Data entries

[Start of Attachment]

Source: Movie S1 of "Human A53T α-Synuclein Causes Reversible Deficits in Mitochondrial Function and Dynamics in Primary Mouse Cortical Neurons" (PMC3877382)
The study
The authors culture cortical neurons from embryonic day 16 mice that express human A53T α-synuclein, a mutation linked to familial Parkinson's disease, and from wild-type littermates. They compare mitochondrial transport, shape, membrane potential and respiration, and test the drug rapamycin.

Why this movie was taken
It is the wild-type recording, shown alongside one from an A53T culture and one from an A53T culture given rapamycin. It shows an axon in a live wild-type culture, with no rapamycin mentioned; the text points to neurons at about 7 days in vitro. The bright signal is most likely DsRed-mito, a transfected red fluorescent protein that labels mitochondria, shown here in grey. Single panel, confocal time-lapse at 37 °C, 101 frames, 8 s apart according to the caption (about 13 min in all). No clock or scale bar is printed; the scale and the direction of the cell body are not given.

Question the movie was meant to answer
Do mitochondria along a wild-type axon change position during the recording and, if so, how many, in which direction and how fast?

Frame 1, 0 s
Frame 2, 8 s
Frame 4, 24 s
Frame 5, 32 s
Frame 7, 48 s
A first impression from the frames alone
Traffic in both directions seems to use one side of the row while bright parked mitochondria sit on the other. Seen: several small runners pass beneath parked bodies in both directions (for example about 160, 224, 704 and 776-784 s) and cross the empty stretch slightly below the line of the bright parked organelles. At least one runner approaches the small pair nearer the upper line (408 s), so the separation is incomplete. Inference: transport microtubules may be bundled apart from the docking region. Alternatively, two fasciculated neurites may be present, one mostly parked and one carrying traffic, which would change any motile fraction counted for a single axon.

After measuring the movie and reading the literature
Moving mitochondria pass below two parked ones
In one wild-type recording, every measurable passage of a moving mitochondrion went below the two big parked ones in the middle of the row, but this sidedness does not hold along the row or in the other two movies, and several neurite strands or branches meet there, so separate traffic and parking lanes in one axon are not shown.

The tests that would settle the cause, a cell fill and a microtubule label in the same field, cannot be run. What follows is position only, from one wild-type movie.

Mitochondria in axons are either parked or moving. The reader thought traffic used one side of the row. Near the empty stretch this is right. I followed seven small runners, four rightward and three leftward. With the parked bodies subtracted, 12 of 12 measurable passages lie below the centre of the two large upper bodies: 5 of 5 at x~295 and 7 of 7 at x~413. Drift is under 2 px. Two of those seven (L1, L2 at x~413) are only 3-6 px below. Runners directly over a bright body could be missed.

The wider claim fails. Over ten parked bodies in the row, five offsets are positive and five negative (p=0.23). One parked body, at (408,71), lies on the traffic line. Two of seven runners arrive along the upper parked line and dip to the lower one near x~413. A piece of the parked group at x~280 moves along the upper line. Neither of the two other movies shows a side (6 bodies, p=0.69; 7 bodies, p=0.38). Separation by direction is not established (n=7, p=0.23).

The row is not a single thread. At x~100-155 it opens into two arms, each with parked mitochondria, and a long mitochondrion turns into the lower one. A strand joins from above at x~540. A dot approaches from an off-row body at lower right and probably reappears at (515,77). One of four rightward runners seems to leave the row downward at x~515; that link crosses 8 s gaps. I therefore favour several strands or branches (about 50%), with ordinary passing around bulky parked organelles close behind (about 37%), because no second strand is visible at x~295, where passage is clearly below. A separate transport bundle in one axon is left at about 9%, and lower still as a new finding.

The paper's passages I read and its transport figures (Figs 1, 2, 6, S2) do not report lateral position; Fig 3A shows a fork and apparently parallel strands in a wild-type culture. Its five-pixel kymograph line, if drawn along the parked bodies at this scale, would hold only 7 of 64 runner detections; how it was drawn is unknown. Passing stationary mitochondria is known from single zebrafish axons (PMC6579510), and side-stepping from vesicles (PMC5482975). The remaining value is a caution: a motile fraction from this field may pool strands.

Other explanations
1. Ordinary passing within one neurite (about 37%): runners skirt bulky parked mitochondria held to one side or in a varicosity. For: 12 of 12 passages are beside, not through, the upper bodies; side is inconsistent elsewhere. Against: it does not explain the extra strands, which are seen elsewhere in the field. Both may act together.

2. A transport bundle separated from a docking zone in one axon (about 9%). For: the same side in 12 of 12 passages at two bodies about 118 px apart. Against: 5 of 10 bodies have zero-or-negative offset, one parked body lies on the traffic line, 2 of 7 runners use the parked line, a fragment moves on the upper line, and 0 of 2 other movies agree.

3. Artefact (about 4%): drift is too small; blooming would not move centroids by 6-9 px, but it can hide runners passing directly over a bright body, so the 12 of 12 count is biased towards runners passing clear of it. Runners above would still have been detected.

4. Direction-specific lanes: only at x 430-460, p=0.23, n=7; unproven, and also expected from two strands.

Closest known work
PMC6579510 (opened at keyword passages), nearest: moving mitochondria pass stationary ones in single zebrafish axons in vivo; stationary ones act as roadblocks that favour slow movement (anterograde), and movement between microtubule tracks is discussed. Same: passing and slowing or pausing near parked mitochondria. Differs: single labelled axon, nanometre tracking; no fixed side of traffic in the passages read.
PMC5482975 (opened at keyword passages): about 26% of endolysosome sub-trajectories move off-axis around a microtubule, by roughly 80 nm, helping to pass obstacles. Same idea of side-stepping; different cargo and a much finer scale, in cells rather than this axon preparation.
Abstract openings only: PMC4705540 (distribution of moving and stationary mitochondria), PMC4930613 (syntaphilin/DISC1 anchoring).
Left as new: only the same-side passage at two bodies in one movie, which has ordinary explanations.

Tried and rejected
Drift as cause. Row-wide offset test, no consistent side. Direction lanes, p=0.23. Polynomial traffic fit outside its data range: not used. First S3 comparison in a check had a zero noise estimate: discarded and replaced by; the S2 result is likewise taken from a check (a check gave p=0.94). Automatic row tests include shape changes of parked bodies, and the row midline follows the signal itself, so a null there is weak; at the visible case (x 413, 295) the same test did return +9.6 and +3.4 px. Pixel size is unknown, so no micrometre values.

[End of Attachment]

Task prompt: An exact reproduction of all the records is required.

Expected answer:
Source: Movie S1 of "Human A53T α-Synuclein Causes Reversible Deficits in Mitochondrial Function and Dynamics in Primary Mouse Cortical Neurons" (PMC3877382)
The study
The authors culture cortical neurons from embryonic day 16 mice that express human A53T α-synuclein, a mutation linked to familial Parkinson's disease, and from wild-type littermates. They compare mitochondrial transport, shape, membrane potential and respiration, and test the drug rapamycin.

Why this movie was taken
It is the wild-type recording, shown alongside one from an A53T culture and one from an A53T culture given rapamycin. It shows an axon in a live wild-type culture, with no rapamycin mentioned; the text points to neurons at about 7 days in vitro. The bright signal is most likely DsRed-mito, a transfected red fluorescent protein that labels mitochondria, shown here in grey. Single panel, confocal time-lapse at 37 °C, 101 frames, 8 s apart according to the caption (about 13 min in all). No clock or scale bar is printed; the scale and the direction of the cell body are not given.

Question the movie was meant to answer
Do mitochondria along a wild-type axon change position during the recording and, if so, how many, in which direction and how fast?

Frame 1, 0 s
Frame 2, 8 s
Frame 4, 24 s
Frame 5, 32 s
Frame 7, 48 s
A first impression from the frames alone
Traffic in both directions seems to use one side of the row while bright parked mitochondria sit on the other. Seen: several small runners pass beneath parked bodies in both directions (for example about 160, 224, 704 and 776-784 s) and cross the empty stretch slightly below the line of the bright parked organelles. At least one runner approaches the small pair nearer the upper line (408 s), so the separation is incomplete. Inference: transport microtubules may be bundled apart from the docking region. Alternatively, two fasciculated neurites may be present, one mostly parked and one carrying traffic, which would change any motile fraction counted for a single axon.

After measuring the movie and reading the literature
Moving mitochondria pass below two parked ones
In one wild-type recording, every measurable passage of a moving mitochondrion went below the two big parked ones in the middle of the row, but this sidedness does not hold along the row or in the other two movies, and several neurite strands or branches meet there, so separate traffic and parking lanes in one axon are not shown.

The tests that would settle the cause, a cell fill and a microtubule label in the same field, cannot be run. What follows is position only, from one wild-type movie.

Mitochondria in axons are either parked or moving. The reader thought traffic used one side of the row. Near the empty stretch this is right. I followed seven small runners, four rightward and three leftward. With the parked bodies subtracted, 12 of 12 measurable passages lie below the centre of the two large upper bodies: 5 of 5 at x~295 and 7 of 7 at x~413. Drift is under 2 px. Two of those seven (L1, L2 at x~413) are only 3-6 px below. Runners directly over a bright body could be missed.

The wider claim fails. Over ten parked bodies in the row, five offsets are positive and five negative (p=0.23). One parked body, at (408,71), lies on the traffic line. Two of seven runners arrive along the upper parked line and dip to the lower one near x~413. A piece of the parked group at x~280 moves along the upper line. Neither of the two other movies shows a side (6 bodies, p=0.69; 7 bodies, p=0.38). Separation by direction is not established (n=7, p=0.23).

The row is not a single thread. At x~100-155 it opens into two arms, each with parked mitochondria, and a long mitochondrion turns into the lower one. A strand joins from above at x~540. A dot approaches from an off-row body at lower right and probably reappears at (515,77). One of four rightward runners seems to leave the row downward at x~515; that link crosses 8 s gaps. I therefore favour several strands or branches (about 50%), with ordinary passing around bulky parked organelles close behind (about 37%), because no second strand is visible at x~295, where passage is clearly below. A separate transport bundle in one axon is left at about 9%, and lower still as a new finding.

The paper's passages I read and its transport figures (Figs 1, 2, 6, S2) do not report lateral position; Fig 3A shows a fork and apparently parallel strands in a wild-type culture. Its five-pixel kymograph line, if drawn along the parked bodies at this scale, would hold only 7 of 64 runner detections; how it was drawn is unknown. Passing stationary mitochondria is known from single zebrafish axons (PMC6579510), and side-stepping from vesicles (PMC5482975). The remaining value is a caution: a motile fraction from this field may pool strands.

Other explanations
1. Ordinary passing within one neurite (about 37%): runners skirt bulky parked mitochondria held to one side or in a varicosity. For: 12 of 12 passages are beside, not through, the upper bodies; side is inconsistent elsewhere. Against: it does not explain the extra strands, which are seen elsewhere in the field. Both may act together.

2. A transport bundle separated from a docking zone in one axon (about 9%). For: the same side in 12 of 12 passages at two bodies about 118 px apart. Against: 5 of 10 bodies have zero-or-negative offset, one parked body lies on the traffic line, 2 of 7 runners use the parked line, a fragment moves on the upper line, and 0 of 2 other movies agree.

3. Artefact (about 4%): drift is too small; blooming would not move centroids by 6-9 px, but it can hide runners passing directly over a bright body, so the 12 of 12 count is biased towards runners passing clear of it. Runners above would still have been detected.

4. Direction-specific lanes: only at x 430-460, p=0.23, n=7; unproven, and also expected from two strands.

Closest known work
PMC6579510 (opened at keyword passages), nearest: moving mitochondria pass stationary ones in single zebrafish axons in vivo; stationary ones act as roadblocks that favour slow movement (anterograde), and movement between microtubule tracks is discussed. Same: passing and slowing or pausing near parked mitochondria. Differs: single labelled axon, nanometre tracking; no fixed side of traffic in the passages read.
PMC5482975 (opened at keyword passages): about 26% of endolysosome sub-trajectories move off-axis around a microtubule, by roughly 80 nm, helping to pass obstacles. Same idea of side-stepping; different cargo and a much finer scale, in cells rather than this axon preparation.
Abstract openings only: PMC4705540 (distribution of moving and stationary mitochondria), PMC4930613 (syntaphilin/DISC1 anchoring).
Left as new: only the same-side passage at two bodies in one movie, which has ordinary explanations.

Tried and rejected
Drift as cause. Row-wide offset test, no consistent side. Direction lanes, p=0.23. Polynomial traffic fit outside its data range: not used. First S3 comparison in a check had a zero noise estimate: discarded and replaced by; the S2 result is likewise taken from a check (a check gave p=0.94). Automatic row tests include shape changes of parked bodies, and the row midline follows the signal itself, so a null there is weak; at the visible case (x 413, 295) the same test did return +9.6 and +3.4 px. Pixel size is unknown, so no micrometre values.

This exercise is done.